Technical information
- Licensing authority: FCC
- Facility ID: 193811
- Class: Low-power FM
- ERP: 4 watts
- HAAT: 151.934 meters (498.47 ft)
- Transmitter coordinates: 42°46′23.33″N 71°5′59.2″W﻿ / ﻿42.7731472°N 71.099778°W

Links
- Public license information: LMS
- Webcast: Listen live
- Website: whav.net

= WHAV-LP =

Radio station in Haverhill, Massachusetts

WHAV-LP (97.9 FM) – branded 97.9 WHAV – is a non-commercial low-power radio station licensed to serve Haverhill, Massachusetts, and owned by Public Media of New England, Inc. WHAV-LP services the immediate Merrimack Valley, it considers itself the successor station to the original WHAV (1490 AM now WCCM) also licensed to Haverhill, and transmits from WHAV's original 1947 transmitter site.

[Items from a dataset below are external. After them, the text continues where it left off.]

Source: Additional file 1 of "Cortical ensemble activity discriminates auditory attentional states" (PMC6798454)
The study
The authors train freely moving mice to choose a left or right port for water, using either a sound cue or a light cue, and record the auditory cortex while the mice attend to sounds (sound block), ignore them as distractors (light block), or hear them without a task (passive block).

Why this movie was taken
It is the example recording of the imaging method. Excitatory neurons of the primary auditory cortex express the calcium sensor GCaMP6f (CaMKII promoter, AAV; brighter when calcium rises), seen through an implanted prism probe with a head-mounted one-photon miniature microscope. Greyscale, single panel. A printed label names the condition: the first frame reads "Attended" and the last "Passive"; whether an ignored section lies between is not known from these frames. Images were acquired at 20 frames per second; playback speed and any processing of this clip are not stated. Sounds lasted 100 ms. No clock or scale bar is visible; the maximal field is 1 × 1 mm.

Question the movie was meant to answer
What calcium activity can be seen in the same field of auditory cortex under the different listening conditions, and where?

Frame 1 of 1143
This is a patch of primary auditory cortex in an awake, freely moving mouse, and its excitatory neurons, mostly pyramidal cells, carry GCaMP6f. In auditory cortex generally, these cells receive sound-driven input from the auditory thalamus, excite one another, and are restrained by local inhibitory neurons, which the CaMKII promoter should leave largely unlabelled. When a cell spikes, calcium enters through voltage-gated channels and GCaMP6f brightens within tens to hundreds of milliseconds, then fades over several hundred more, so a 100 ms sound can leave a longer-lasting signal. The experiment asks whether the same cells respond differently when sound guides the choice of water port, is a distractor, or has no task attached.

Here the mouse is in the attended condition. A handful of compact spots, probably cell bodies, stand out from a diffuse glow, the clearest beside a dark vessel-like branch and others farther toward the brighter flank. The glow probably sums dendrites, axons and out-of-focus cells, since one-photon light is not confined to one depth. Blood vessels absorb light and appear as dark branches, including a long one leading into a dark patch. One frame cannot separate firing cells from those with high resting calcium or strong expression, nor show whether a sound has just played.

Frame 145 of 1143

In addition to its standard analog transmission, WHAV-LP's audio is also carried in part, by a number of public, educational, and government access (PEG) cable television stations.

==History==
In the fall of 2013, Public Media of New England, Inc. submitted WHAV's application to the Federal Communications Commission (FCC) for an LPFM license at 98.1 MHz. This was later changed to 97.9 MHz, and a construction permit was granted on January 9, 2015, with the callsign WHAV-LP. The station went on the air in September 2016, and was licensed the following month.